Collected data
[Start of Attachment]

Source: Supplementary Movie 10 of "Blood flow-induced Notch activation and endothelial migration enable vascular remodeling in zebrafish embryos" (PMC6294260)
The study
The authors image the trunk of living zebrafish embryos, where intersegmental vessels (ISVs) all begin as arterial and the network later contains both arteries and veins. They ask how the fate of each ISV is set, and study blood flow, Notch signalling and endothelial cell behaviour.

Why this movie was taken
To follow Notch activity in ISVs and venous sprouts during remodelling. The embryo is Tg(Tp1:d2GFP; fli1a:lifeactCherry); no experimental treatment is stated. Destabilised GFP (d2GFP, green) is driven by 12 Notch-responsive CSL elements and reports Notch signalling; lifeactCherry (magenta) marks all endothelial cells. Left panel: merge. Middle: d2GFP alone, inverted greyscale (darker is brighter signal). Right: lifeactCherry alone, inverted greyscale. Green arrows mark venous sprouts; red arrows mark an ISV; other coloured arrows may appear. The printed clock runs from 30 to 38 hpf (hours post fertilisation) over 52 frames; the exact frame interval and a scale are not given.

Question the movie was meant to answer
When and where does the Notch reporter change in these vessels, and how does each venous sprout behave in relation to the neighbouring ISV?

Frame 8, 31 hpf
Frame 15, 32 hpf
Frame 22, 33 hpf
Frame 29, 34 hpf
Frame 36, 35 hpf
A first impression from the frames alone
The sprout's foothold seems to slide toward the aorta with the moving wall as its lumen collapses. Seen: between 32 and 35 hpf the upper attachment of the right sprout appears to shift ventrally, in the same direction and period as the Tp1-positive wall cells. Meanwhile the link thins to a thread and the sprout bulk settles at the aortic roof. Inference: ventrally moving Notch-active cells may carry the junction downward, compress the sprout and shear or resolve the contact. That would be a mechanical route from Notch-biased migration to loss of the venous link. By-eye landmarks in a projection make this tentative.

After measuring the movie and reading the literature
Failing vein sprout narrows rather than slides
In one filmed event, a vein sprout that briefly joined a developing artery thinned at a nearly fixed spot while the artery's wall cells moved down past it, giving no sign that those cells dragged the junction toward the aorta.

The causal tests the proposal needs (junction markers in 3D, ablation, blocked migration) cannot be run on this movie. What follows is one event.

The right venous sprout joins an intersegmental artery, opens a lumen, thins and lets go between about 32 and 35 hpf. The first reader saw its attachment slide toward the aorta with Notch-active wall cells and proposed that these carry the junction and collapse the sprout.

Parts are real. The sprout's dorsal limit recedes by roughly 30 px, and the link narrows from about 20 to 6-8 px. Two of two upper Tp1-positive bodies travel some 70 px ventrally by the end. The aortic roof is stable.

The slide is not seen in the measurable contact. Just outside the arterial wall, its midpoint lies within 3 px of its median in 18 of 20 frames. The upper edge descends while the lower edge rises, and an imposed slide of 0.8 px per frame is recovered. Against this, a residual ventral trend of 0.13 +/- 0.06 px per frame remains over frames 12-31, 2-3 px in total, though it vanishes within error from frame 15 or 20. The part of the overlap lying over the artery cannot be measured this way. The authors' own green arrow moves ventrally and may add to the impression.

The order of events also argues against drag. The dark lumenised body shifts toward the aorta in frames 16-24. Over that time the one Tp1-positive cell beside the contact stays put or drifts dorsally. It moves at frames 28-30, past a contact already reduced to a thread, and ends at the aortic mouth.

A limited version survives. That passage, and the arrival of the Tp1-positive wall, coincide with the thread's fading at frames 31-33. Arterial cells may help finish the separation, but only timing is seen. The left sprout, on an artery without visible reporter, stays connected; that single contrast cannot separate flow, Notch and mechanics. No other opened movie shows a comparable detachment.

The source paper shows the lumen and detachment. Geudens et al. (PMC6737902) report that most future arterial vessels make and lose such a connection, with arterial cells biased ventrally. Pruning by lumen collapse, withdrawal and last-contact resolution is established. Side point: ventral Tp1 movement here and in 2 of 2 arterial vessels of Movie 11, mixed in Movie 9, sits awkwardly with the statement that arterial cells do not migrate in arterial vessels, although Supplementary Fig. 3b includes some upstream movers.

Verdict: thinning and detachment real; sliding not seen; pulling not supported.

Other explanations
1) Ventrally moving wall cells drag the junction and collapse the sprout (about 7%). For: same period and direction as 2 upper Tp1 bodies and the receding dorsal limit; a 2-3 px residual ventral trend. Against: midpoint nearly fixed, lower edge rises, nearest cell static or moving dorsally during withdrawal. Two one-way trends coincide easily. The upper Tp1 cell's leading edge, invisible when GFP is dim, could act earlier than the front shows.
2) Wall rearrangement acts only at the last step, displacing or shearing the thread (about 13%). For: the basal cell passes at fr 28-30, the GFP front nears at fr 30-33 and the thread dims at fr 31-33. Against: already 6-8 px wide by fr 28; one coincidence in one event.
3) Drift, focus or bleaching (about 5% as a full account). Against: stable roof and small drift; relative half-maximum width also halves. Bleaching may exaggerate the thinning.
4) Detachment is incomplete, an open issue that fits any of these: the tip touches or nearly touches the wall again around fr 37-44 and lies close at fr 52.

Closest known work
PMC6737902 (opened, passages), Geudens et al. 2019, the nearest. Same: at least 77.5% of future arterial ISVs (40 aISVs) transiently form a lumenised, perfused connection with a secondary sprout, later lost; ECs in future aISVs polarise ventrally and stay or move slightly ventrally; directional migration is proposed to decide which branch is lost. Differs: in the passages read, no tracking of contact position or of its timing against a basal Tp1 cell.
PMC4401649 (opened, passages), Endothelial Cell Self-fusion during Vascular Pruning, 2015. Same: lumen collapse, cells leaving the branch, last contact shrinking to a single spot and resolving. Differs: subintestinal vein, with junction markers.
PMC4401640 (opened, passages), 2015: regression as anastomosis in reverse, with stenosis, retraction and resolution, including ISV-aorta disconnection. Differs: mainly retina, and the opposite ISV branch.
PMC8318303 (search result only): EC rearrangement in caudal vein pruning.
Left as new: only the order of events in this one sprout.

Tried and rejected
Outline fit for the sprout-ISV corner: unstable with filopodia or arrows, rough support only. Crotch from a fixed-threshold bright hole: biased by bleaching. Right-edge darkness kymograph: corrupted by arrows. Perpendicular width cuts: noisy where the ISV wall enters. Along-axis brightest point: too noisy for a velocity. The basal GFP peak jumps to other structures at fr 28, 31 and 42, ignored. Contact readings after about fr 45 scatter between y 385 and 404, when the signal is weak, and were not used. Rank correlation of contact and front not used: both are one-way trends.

[End of Attachment]

To do → Return, exactly, the lines from the first line of the records above to the line containing "Frame 36, 35 hpf", both included.

Solved exercise →
Source: Supplementary Movie 10 of "Blood flow-induced Notch activation and endothelial migration enable vascular remodeling in zebrafish embryos" (PMC6294260)
The study
The authors image the trunk of living zebrafish embryos, where intersegmental vessels (ISVs) all begin as arterial and the network later contains both arteries and veins. They ask how the fate of each ISV is set, and study blood flow, Notch signalling and endothelial cell behaviour.

Why this movie was taken
To follow Notch activity in ISVs and venous sprouts during remodelling. The embryo is Tg(Tp1:d2GFP; fli1a:lifeactCherry); no experimental treatment is stated. Destabilised GFP (d2GFP, green) is driven by 12 Notch-responsive CSL elements and reports Notch signalling; lifeactCherry (magenta) marks all endothelial cells. Left panel: merge. Middle: d2GFP alone, inverted greyscale (darker is brighter signal). Right: lifeactCherry alone, inverted greyscale. Green arrows mark venous sprouts; red arrows mark an ISV; other coloured arrows may appear. The printed clock runs from 30 to 38 hpf (hours post fertilisation) over 52 frames; the exact frame interval and a scale are not given.

Question the movie was meant to answer
When and where does the Notch reporter change in these vessels, and how does each venous sprout behave in relation to the neighbouring ISV?

Frame 8, 31 hpf
Frame 15, 32 hpf
Frame 22, 33 hpf
Frame 29, 34 hpf
Frame 36, 35 hpf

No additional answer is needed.